• [Assignment]: Whenever a line in the material below contains "this", copy that line.

=== Begin Enclosure ===

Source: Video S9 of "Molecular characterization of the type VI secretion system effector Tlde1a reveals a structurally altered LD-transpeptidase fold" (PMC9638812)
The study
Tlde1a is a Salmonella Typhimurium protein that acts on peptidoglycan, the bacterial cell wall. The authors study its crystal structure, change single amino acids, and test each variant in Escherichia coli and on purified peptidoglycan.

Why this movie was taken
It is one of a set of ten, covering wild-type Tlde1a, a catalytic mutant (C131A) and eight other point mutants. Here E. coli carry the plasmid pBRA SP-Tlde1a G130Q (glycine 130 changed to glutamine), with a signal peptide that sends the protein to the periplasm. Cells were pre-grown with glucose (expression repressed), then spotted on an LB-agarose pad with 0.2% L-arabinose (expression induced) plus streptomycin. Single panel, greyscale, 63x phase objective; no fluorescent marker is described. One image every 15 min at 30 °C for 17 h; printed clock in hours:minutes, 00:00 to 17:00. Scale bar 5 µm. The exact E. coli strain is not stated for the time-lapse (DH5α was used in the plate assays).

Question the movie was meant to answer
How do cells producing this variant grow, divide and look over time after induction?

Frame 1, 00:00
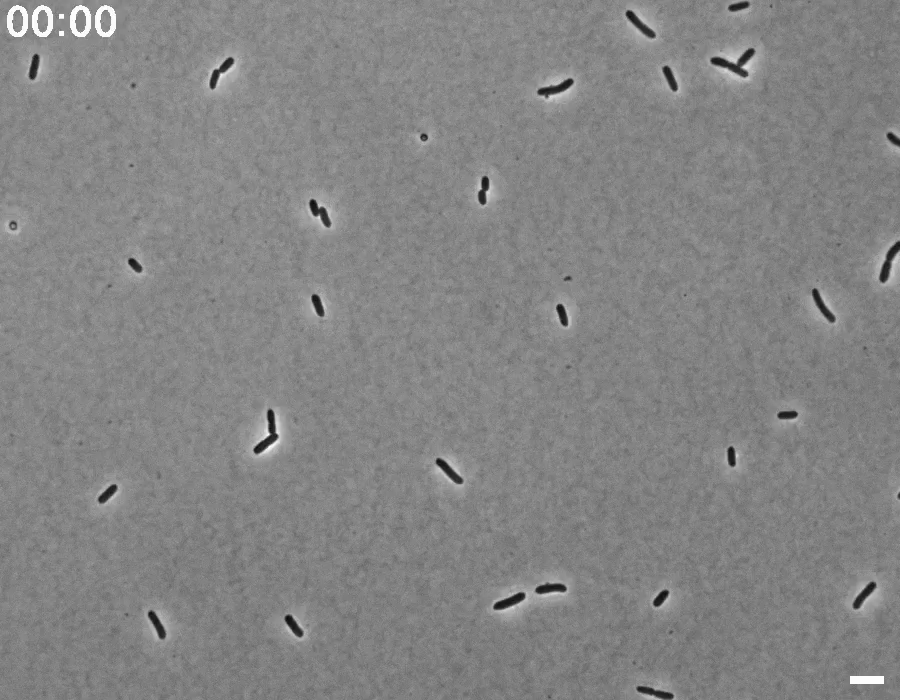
These E. coli keep their rod shape through a thin peptidoglycan sacculus, a mesh of glycan strands crosslinked by short peptides that holds turgor. To grow, they insert new material along the side wall, and to divide, they build septal wall at midcell, so cutting and crosslinking must stay balanced. Tlde1a disturbs that balance from the periplasm. Earlier work describes it as an L,D-transpeptidase-like enzyme whose catalytic cysteine (C131) trims the stem tetrapeptides and can exchange their terminal D-alanine for other D-amino acids, depriving the cell of normal crosslinking substrates. Glycine 130 sits next to that cysteine, so a bulkier glutamine could plausibly disturb the active site. The movie asks whether the variant still harms the wall: a toxic enzyme should cause swelling, failed division or lysis, and an inactive one should permit ordinary microcolonies.

At the start, the cells look healthy, as expected if glucose has kept the promoter repressed and arabinose has only just reached them. They are scattered, smooth-sided rods, mostly about 2.5–6 µm long, and uniformly phase-dark, meaning dense, intact cytoplasm. Several are end-to-end pairs or constricted at the middle, so the population was dividing when spotted. I see no clear swelling or emptied rods, though growth itself cannot be judged from one frame.

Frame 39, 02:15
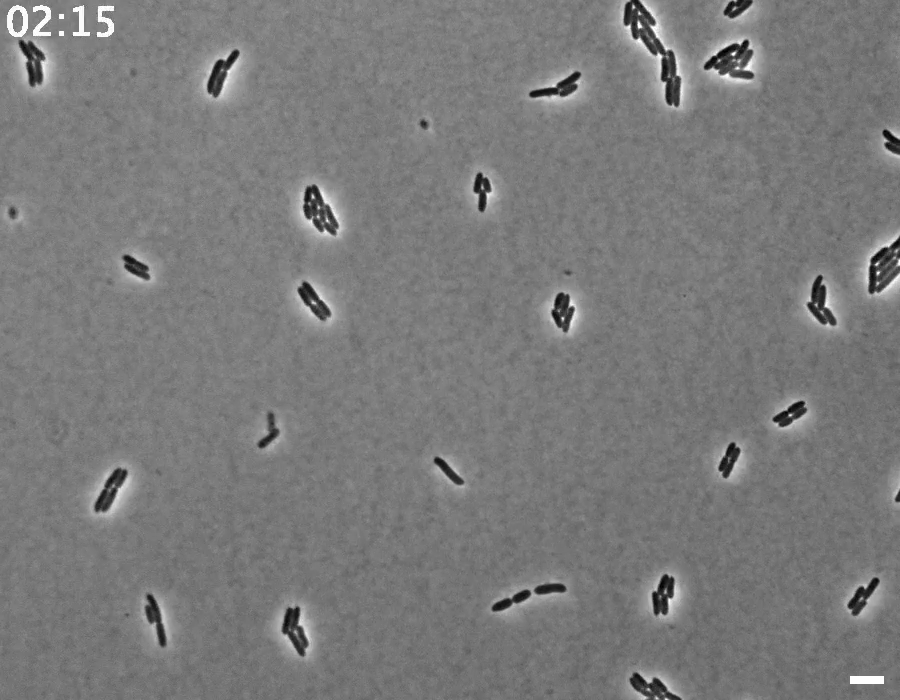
Most of these E. coli are growing and dividing normally, so side-wall synthesis and septation still work together two hours into arabinose exposure. After a slow first half hour, most single rods split between about 00:45 and 01:15, and many now form groups of four: two divisions in 2 h 15 min, while group area roughly triples. Daughters separate fully, slide alongside each other and keep a normal width and dense cytoplasm. Either G130Q has lost much of its toxicity or too little has accumulated in the periplasm; this interval cannot separate the two, because the wild-type enzyme in the same study also lets cells multiply normally this long.

A minority behave differently, so the healthy look at 00:00 did not mean every cell could grow. One long rod neither elongates nor divides, and a short chain completes one division but then barely grows. A curved rod elongates, separates into two by 01:15 and then cuts off a short, paler daughter at 02:00. In a V-shaped pair, both cells shorten from the first half hour and fade gradually, one faster, suggesting lost turgor and cytoplasm. Effector damage is possible, but prior injury or streptomycin acting on plasmid-free cells is at least as likely: similar dense, nongrowing rods occur in the study's population carrying the catalytic mutant C131A.

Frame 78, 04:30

=== End Enclosure ===

• [Task result]:
Why this movie was taken
How do cells producing this variant grow, divide and look over time after induction?
Most of these E. coli are growing and dividing normally, so side-wall synthesis and septation still work together two hours into arabinose exposure. After a slow first half hour, most single rods split between about 00:45 and 01:15, and many now form groups of four: two divisions in 2 h 15 min, while group area roughly triples. Daughters separate fully, slide alongside each other and keep a normal width and dense cytoplasm. Either G130Q has lost much of its toxicity or too little has accumulated in the periplasm; this interval cannot separate the two, because the wild-type enzyme in the same study also lets cells multiply normally this long.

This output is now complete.